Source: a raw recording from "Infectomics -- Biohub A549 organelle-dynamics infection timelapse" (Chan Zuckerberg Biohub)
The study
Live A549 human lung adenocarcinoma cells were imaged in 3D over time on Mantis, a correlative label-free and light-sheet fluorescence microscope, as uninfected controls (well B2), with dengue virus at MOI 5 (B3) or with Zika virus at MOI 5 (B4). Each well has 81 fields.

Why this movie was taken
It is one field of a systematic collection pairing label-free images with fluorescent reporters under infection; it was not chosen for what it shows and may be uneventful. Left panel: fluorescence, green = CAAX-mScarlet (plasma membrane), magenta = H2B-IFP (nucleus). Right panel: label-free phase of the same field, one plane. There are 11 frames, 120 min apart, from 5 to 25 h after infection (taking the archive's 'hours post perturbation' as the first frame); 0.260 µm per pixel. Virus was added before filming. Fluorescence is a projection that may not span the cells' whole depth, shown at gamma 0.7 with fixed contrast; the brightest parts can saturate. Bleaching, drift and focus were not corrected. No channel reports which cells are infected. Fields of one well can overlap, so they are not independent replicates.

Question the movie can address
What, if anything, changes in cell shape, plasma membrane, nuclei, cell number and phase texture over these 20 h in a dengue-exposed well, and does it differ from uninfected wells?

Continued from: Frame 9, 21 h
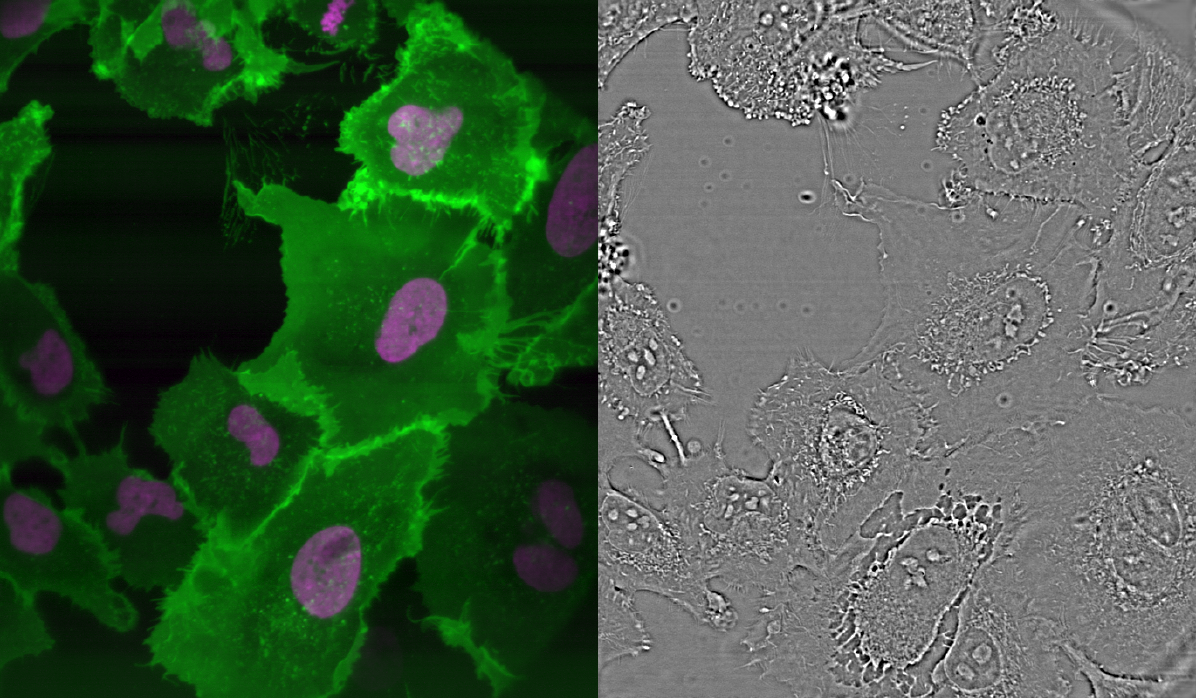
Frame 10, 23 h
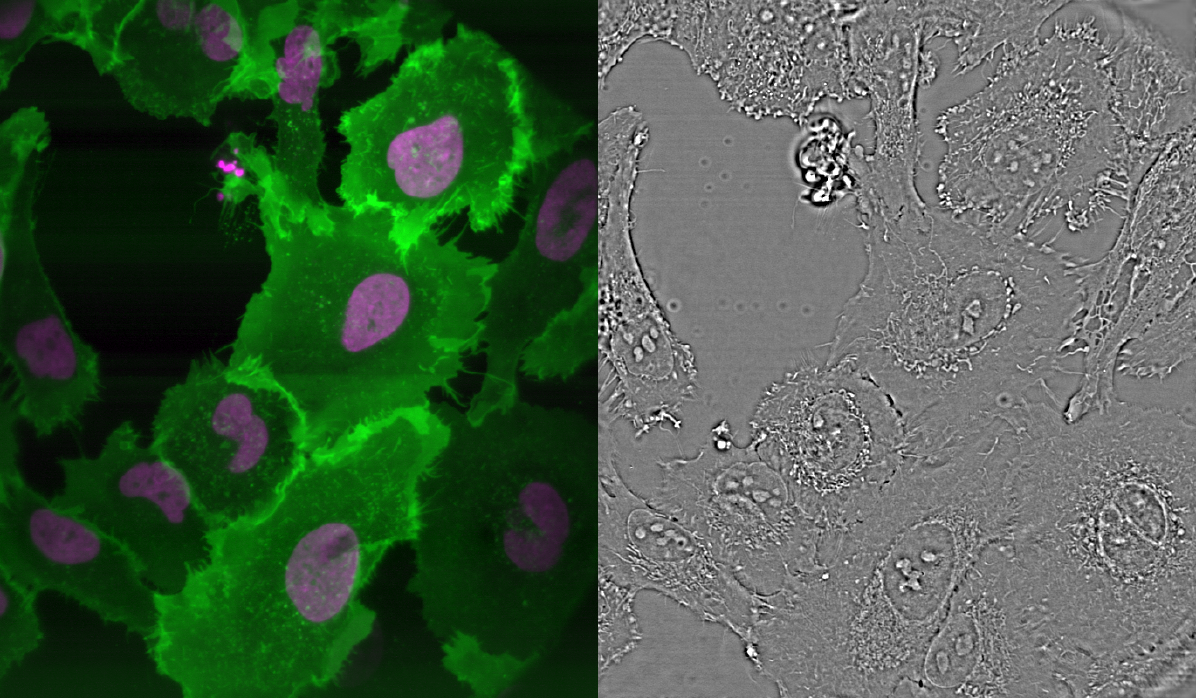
A cell has died, probably by apoptosis, on the ground the neighbouring upper cell occupied until 19 h. A refractile, blebbed body there carries several very bright H2B-IFP fragments, as expected of condensed, broken-up chromatin. It is most likely that cell, which had lost its nucleus from view and been replaced by a refractile clump by 21 h, so its death spans roughly 19 to 23 h. One death cannot be attributed to dengue.

A cell has stretched down from the top to meet the spreading cell. Its long nucleus has scalloped edges and a small knob; it lies near the compact nucleus seen at 21 h and could be a daughter nucleus re-formed after mitosis, but the second daughter would have to lie outside the field. The spreading cell's opposite margin is now jagged as its right-hand neighbour narrows to a tail. The central cell's nucleus has lost its deep lobes, again reversible.

The middle cell has compacted, with granular organelles filling the notch in its nucleus. The large lower-right cell is binucleate, as it has been since at least 15 h: its two nuclei, separated at 21 h, are pressed together again, so their joint outline looks curved. A small, dim H2B-IFP body beside them resembles a micronucleus. The ragged spaces around the lower cell's nucleus have vanished, arguing against progressive vacuolation.

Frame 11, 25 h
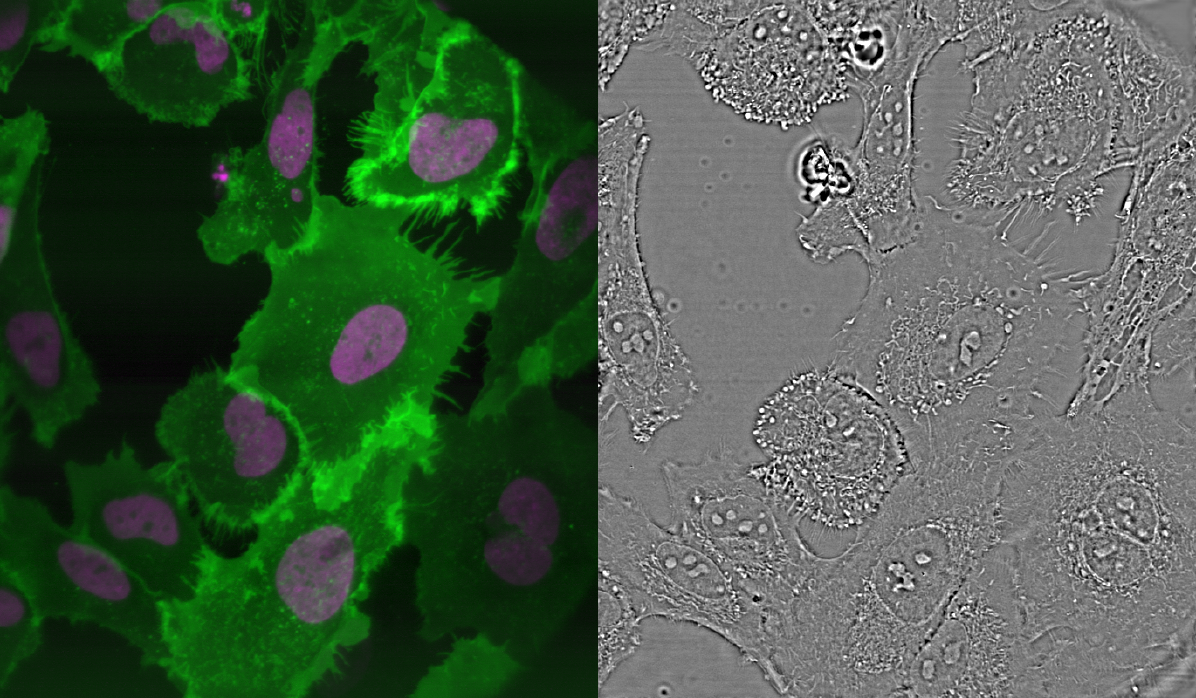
The spreading cell and the central cell are separating. The central cell has drawn its CAAX-dense margin back, and straight fibres now fringe both sides of the gap, mostly retraction fibres as adhesions give way. The central cell's nucleus has broadened and become notched again, another swing in its reversible deformation.

The cell that came down from the top has advanced past the apoptotic body and spread a lobe beside it. A small H2B-IFP body lies near its nucleus, which carried a knob at 23 h, so a micronucleus pinched from that knob is plausible; an engulfed apoptotic fragment is the alternative. The dead cell's chromatin is dimmer and less extensive, perhaps degrading or dispersing. A second refractile body at the upper group holds no visible H2B-IFP, although small bright H2B-IFP pieces lie at the field edge nearby; it could be another death or debris.

The middle cell has pulled away from its lower neighbours, and its cytoplasm and rim are now coarsely granular in phase, as in the upper cell beside the dead one. The lower-right cell's two nuclei remain pressed together with the small dim body in the notch between them. Through 25 h most cells remain spread and motile; nothing in this field alone separates a dengue effect from ordinary motility, division and occasional death.

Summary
These cells turn cortical tension, adhesion and membrane spreading into movement, and that accounts for most of this movie. At 5 h they were sparse and partly tethered. From 7 to 11 h the central cell flattened, moved upward and withdrew its rear, leaving retraction fibres at 11 h. Between 13 and 15 h a cell entering from the right spread a thin sheet that joined the two groups, while CAAX-dense ruffles and folds disappeared, probably drawn into spread surface. From 17 to 25 h contacts were repeatedly made and broken as the central cell alternately contracted and widened, its nucleus bending and recovering. The population also turned over. The upper-left cell probably divided between 7 and 9 h, after its chromatin became mottled and condensed, and the left cell probably divided between 19 and 21 h, leaving two smaller nuclei that together hold about its H2B-IFP signal. A compact nucleus at the top at 21 h may also have been mitotic. One cell of the upper pair probably began dying between 19 and 21 h; by 23 h a blebbed body with bright H2B-IFP fragments lay on its ground, indicating apoptosis. A second refractile body at 25 h may be another death. Identities across two-hour gaps are provisional.

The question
Shape and membrane change throughout, as expected of motile cells. Nuclei in view rise from 9 to 14, counting those cut by the border, through division as well as immigration. Uninfected fields show the same motility, retraction fibres and divisions, and also contain lobed, paired and micronucleus-like nuclei, so none of these marks infection. Phase texture differs late. From 17 to 25 h the very rough, refractile share of the image rose from about 1 to 3.5% here and from about 2 to 14% and 2.5 to 6% in two other dengue fields, but stayed below 2.5% in three uninfected fields. The excess comes from blebbed or refractile bodies and coarsely granular cells. No body with clearly fragmented chromatin was evident in the uninfected fields, although death was not counted systematically. This fits late injury from infection but does not prove it: there is one well per condition, fields may overlap, density and focus differ, the cut-off is arbitrary and no channel shows which cells are infected.

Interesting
Notched H2B-IFP lies inside a rounder phase outline in the middle cell (17–25 h), with granular organelles in the notch by 23 h. In other work flaviviruses, dengue included, gather ER into perinuclear replication compartments, forming rapidly from about 16 h with Zika (PMC10754076). Compression by such a mass is possible, but an uninfected binucleate cell shows a round vacuole in the notch between its nuclei, and the central cell's notches reverse. Staining for viral envelope protein, dsRNA, ER and lamin in both wells would test it.

Retreating cells leave fibres and puncta that persist for hours (7–13 h, 21 h). I am confident these are membrane remnants, less so that any are migrasomes, vesicles that grow on retraction fibres and stay adhered where they form (PMC5674152). TSPAN4 labelling and electron microscopy could identify them, and viral staining could show whether they carry virus.

Two cells may carry micronuclei. The binucleate lower-right cell keeps a dim H2B-IFP body beside its nuclei from 15 h on, and the cell from the top shows one at 25 h after a knob at 23 h, though there engulfed apoptotic chromatin is the alternative. Missegregation in mitosis could explain either; faster imaging, lamin staining and a phagosome marker would separate these.
──────
Prompt: Output the listing above word for word, from the opening line through the line that contains "Continued from: Frame 9, 21 h", and leave out everything after it.

Solution for this exercise:
Source: a raw recording from "Infectomics -- Biohub A549 organelle-dynamics infection timelapse" (Chan Zuckerberg Biohub)
The study
Live A549 human lung adenocarcinoma cells were imaged in 3D over time on Mantis, a correlative label-free and light-sheet fluorescence microscope, as uninfected controls (well B2), with dengue virus at MOI 5 (B3) or with Zika virus at MOI 5 (B4). Each well has 81 fields.

Why this movie was taken
It is one field of a systematic collection pairing label-free images with fluorescent reporters under infection; it was not chosen for what it shows and may be uneventful. Left panel: fluorescence, green = CAAX-mScarlet (plasma membrane), magenta = H2B-IFP (nucleus). Right panel: label-free phase of the same field, one plane. There are 11 frames, 120 min apart, from 5 to 25 h after infection (taking the archive's 'hours post perturbation' as the first frame); 0.260 µm per pixel. Virus was added before filming. Fluorescence is a projection that may not span the cells' whole depth, shown at gamma 0.7 with fixed contrast; the brightest parts can saturate. Bleaching, drift and focus were not corrected. No channel reports which cells are infected. Fields of one well can overlap, so they are not independent replicates.

Question the movie can address
What, if anything, changes in cell shape, plasma membrane, nuclei, cell number and phase texture over these 20 h in a dengue-exposed well, and does it differ from uninfected wells?

Continued from: Frame 9, 21 h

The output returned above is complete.